In today’s competitive real estate market, buyers are writing heart-warming letters to sellers about why they would be the best owners for the treasured family homestead. Sellers with a handful of competitive offers are often making decisions based on their interactions with the prospective buyers. Emotions are trumping the fact that selling a home is a sophisticated legal transaction and should be treated as such.
Much as they may like to get to know the buyers of their treasured family homestead, sellers should keep their distance. Friendly banter between buyer and seller could result in legal headaches down the road for the sellers.
Sample Legal Case
I recently defended the seller in this case:
In 2006, the Fowlers (a fictitious name) put their home of 35 years on the market. The history of the Fowlers’ connection to this land dated back to the 1930s, when Mr. Fowler’s father purchased a farm. Mr. Fowler had been raised on the farm, portions of which had been used for various activities over the years including a pig farm and a town dump from 1955 to 1978. In the late 1960s, Mr. Fowler’s father carved out a roadside house lot from the farm and deeded it to his son. Mr. Fowler built a home for his family on the lot.
While this home was on the market, the Fowlers felt it was important to be present for every showing to keep their dogs under control. During one of the showings, a prospective buyer chatted with Mr. Fowler while he was minding his dogs in the breezeway. The potential buyer asked, “What was all that land?” Mr. Fowler answered by pointing out the old farm house where he had grown up and told the buyer that the property used to be his father’s pig farm. Mr. Fowler never mentioned that part of the property had been used as the town dump from 1955 to 1978.
The potential buyer subsequently purchased the property in August 2006. The Fowlers moved on to Florida. The buyers sued the sellers in 2008, in Massachusetts, for claims of fraud, intentional infliction of emotional distress and civil conspiracy — all because Mr. Fowler shot the breeze in the breezeway and he failed to disclose the adjacent farm had been used as a town dump in the course of the conversation.

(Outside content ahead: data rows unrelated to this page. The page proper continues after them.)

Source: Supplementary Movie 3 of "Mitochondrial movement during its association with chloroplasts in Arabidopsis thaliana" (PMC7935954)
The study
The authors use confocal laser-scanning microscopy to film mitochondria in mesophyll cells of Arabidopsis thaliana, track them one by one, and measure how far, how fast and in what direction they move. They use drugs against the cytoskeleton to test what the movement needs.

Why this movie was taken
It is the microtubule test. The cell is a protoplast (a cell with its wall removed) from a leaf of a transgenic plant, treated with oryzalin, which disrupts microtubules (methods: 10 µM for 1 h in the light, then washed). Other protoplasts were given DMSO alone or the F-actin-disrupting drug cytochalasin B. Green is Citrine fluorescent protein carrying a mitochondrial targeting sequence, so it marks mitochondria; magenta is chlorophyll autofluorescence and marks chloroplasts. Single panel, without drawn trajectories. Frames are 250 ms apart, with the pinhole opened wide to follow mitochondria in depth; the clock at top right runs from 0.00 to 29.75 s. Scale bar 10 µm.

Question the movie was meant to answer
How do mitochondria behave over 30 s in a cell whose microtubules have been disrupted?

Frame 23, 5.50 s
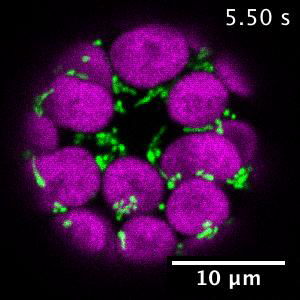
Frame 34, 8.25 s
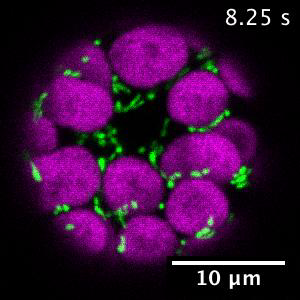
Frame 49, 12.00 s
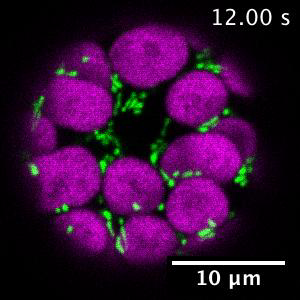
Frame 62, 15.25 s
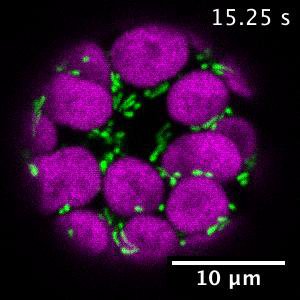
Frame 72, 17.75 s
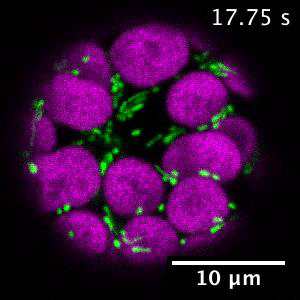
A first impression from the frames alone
Thin mitochondrial extension reaches a neighbour, which then moves back along it. Seen: a dim thin extension lengthens for many seconds, far more slowly than the usual runs, touches a rounded neighbour by about 23.5 s, and after about 26.5 s that neighbour moves along its line toward the sending mitochondrion. Known: plant mitochondria can form thin protrusions (matrixules), linked to ER movement. Inference: the sequence extend, touch, draw together could mean a mechanical or matrix link. A shared track or a thin mitochondrion sliding past would look similar.

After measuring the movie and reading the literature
Thin mitochondrion slides up, touches, then backs off
In one plant cell treated with a microtubule drug, a thin dim mitochondrial strand creeps along the cell edge, meets a bright neighbour and pulls back faster than the neighbour follows, so this single event looks more like two mitochondria using the same path than one pulling the other.

Cause cannot be tested here: the movie labels only the mitochondrial matrix, in one plane with a wide pinhole. Contact itself may be projection. Everything below is one event in one cell.

Mitochondria in leaf cells run on actin and often meet. The claim was that one sent out a thin extension, touched a neighbour, and the neighbour was drawn in along it.

What is seen is largely as described. From about frame 28 a strand roughly 0.3 µm wide grows down the left cell edge at 0.22 µm/s, much thinner and dimmer than the neighbour. It meets the neighbour at frames 92-97. The neighbour later runs up the edge, peaking at 1.03 µm/s in frame 114.

The link is not supported. After contact the tip withdraws at about 0.28 µm/s and leaves the neighbour behind: their distance grows from 0.86 µm at frame 97 to 1.57 µm at frame 111, and light between them falls to 16-17 grey levels, against 32-47 in the strand and 4-11 in background. The neighbour had also shifted the same way before any contact, partly by rounding up.

Three measurements go the other way. The slow creep starts within about 1 s of contact. During the fastest run, light between the two is back to 45-50. The distance then closes to 0.84 µm. An invisible elastic tether would fit these; so would a neighbour setting off along a shared route past a dim third body that sits there from frame 1.

The strand's origin is less simple than an outgrowth. In frames 1-11 a second dim mitochondrion comes down the edge and disappears behind the bright rod; the strand appears below it along the same arc. The authors' track 79 begins near that mitochondrion and ends at the strand's lower end; track 39, the neighbour, continues the arc. I infer a thin mitochondrion sliding or stretching through, but identity is lost in the overlap and a true matrixule remains possible.

The sequence was seen in 0 of 2 usable independent movies (DMSO, cytochalasin); the leaf movie was unusable.

The paper plots these movements as ordinary migration (Fig. 4, Movie 4). Supplementary Figs 3, 4 and 13 pool speeds, distances and MSD only. Thin extensions with snap-back are published for Arabidopsis (PMC4585081), and chance co-movement is a recognised caution (PMC7125145). This is most likely an ordinary encounter, worth little follow-up without ER label and z-stacks.

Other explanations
1. Matrixule (outgrowth of the upper mitochondrion, drawn out and withdrawn). For: near-resolution width, steady growth, withdrawal. Against: another mitochondrion had just entered the overlap. About 35%; known kind of structure, and compatible with no pulling.

2. Matrix-filled link pulling the neighbour. For: creep begins within about 1 s of contact while the tip withdraws; separation closes at the end. Against: distance nearly doubles first while light between falls to near background; peak speed (1.03 µm/s) is well above the tip's own withdrawal (0.28 µm/s); same-way motion before contact. About 7%.

3. Unlabelled ER or outer-membrane tether, stretching then recoiling. It would fit delay, widening, then rapid closing. Matrix Citrine cannot show it. About 15%, not excluded.

4. No real contact, different depths. Wide pinhole, dim third body. About 25%, overlapping with the best explanation.

5. Artefact (drift, splice, bleed-through). Unlikely: smooth motion, no repeated frames, strand well above local chloroplast background of 7-11.

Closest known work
Nearest: PMC4585081 (opened, passages): Arabidopsis mitochondria with transient thin extensions (matrixules), stretching by ER, snap-back, and fusion shown by photoconverted matrix mixing. Same: thin extension and withdrawal. Different: seedling/hypocotyl cells, hypoxia, sugar and mutants, ER imaged. Left as new: one neighbour following a withdrawing strand in an oryzalin-treated mesophyll protoplast, with no evidence of cause.

PMC7125145 (opened, passages): mitochondria tethered to ER by optical tweezers in tobacco; warns that correlated motion may be random collision. Different method and cell.

PMC8136767 (opened, passages): encounters between individual mitochondria are routine in Arabidopsis hypocotyl. Different: colocalisation of tracked individuals, not strands.

PMC10998583, PMC7478960 (abstract only): force-drawn mitochondrial tubules in animal cells. PMC5815851 (abstract only): stromule direction correlates with chloroplast movement; different organelle.

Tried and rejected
Automatic thin-ridge detector: fired 386 times in oryzalin and 536 in DMSO, mostly on ordinary mitochondria, so it gives no event rate. Threshold tip tracking failed after about frame 77 when strand, dim body and neighbour merged; later positions come from profiles. Intensity conservation inconclusive. Leaf movie unusable. First script failed on a missing module. My earlier wording that the neighbour overtakes the tip, and runs fastest across a dark gap, was wrong and is withdrawn after a check.

The sellers had no choice but defend the lawsuit which, after five years of discovery and motions, went to a jury trial in the Norfolk Superior Court. After five days of trial and two days of deliberation, the jury returned a verdict for the Fowlers because the buyers did not reasonably rely on the conversation in the breezeway.

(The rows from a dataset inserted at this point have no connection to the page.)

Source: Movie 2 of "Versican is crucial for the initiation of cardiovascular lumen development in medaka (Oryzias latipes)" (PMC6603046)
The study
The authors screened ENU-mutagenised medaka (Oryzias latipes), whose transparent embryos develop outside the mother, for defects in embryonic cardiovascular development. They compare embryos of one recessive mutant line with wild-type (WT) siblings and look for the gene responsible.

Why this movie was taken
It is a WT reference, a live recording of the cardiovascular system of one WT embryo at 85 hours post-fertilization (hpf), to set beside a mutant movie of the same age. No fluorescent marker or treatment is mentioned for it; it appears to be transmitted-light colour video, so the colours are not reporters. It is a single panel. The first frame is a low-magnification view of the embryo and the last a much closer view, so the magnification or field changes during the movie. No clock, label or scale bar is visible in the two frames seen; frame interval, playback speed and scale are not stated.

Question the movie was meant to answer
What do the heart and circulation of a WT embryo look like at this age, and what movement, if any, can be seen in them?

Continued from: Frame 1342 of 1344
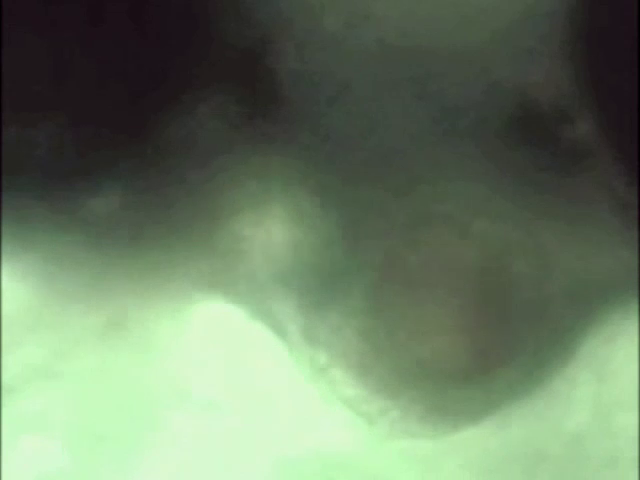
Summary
The 85 hpf medaka heart works as a two-stage pump at the junction of head and yolk, fed by blood that is visibly circulating. Frames 1-307 show the whole embryo in its chorion, where a projection between the still eyes changes shape rhythmically. Blood cells stream toward its flank through three channels on the yolk, probably the median yolk vein and the paired ducts of Cuvier. The closer views (frames 310-613, then 616 onward) resolve two reciprocating regions. The presumed atrium fills gradually, gaining a blood-like tint, then pales within a few frames as the presumed ventricle swells and its tinted core broadens (frames 343-364, 649-661). The ventricle then contracts over several frames: its core narrows and its wall gathers and seems to thicken, while the atrium refills (frames 661-670). Atrial contraction loading a relaxed ventricle explains this order. Outflow to the arch arteries is known from other work but not seen here. The cycle repeats about every 16 frames for some 80 beats, with no skipped beat and no decline in ventricular excursion across the closest view. Playback speed is unknown, so no heart rate follows. The jumps at frames 310 and 616 are magnification changes.

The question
The movie largely answers it. It shows a wild-type heart beating regularly, with two regions filling and emptying in alternation (frames 343-364 and 649-670, repeated to frame 1342). It also shows circulation on the venous side: cells move along the yolk veins to the heart (frames 1-307, again 313-613), about half an eye's width per beat. The veins reach the flank side, which supports calling that chamber atrium; the exchange of tint supports blood passing on to the ventricle. Flow inside the heart cannot be followed cell by cell, and valves, outflow and arteries are unresolved. The embryo looks well formed, without gross swelling around the heart (frames 1-307). It is a useful standard for rhythm, chamber filling and yolk circulation, but one embryo cannot define normal variation, and the recording includes no mutant.

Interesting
First, venous return pulses near the heart but is nearly steady far out on the yolk. Cells move about twice as fast just after the atrium has emptied as when it is full, and no reversal is detected (frames 34-307, 364-613). Tint also returns to the atrium first on the side away from the ventricle (frames 670, 1168). A relaxing atrium drawing blood in, with little backflow into the veins, would explain both. In medaka of this stage, other work reports a contraction wave that moves blood without significant backflow before valves form (PMC11346936). Confidence is high for one-way pulsed inflow at this sampling and low for how backflow is prevented. High-speed tracking of labelled red blood cells at both ends of the atrium would test it.

Second, the ventricle's granular wall stretches into a thin band at filling and gathers into a rounded mass during emptying (frames 649-670). This could reflect myocardial shortening and thickening, with cardiac jelly adding bulk. I am fairly confident it is wall, less so of the layer. High-speed imaging of a myocardial reporter with a cardiac jelly stain would separate them.

Third, the notch beside the atrium opens after the atrium pales and closes late (frames 937, 1342), about a quarter of a cycle behind. A pericardial or epithelial covering following chamber volume through fluid could cause this lag, but so could blood pooling where the yolk veins enter. Confidence in the lag is good, in its cause low. Light-sheet imaging with labelled pericardium and red blood cells would decide.

Simple Steps to Reduce Seller Liability
Loose lips really can sink ships in real estate transactions. The best way to minimize seller liability is to keep the buyer/seller relationship as formal and separate as possible. I recommend that:
- Buyers and sellers never meet in person;
- Buyers should be informed by the seller’s real estate broker if the buyer has a question they deem important. The question should be asked in writing and the seller should answer in writing; and
- Attorneys for sellers should add a clause to the purchase and sale agreements that states “any questions the buyer(s) have deemed important have been asked in writing and the seller(s) have answered those questions in writing, and attached are copies of the questions and answers.” If the buyer(s) have asked no questions then the purchase and sale agreement should state “The buyer(s) have asked no questions.”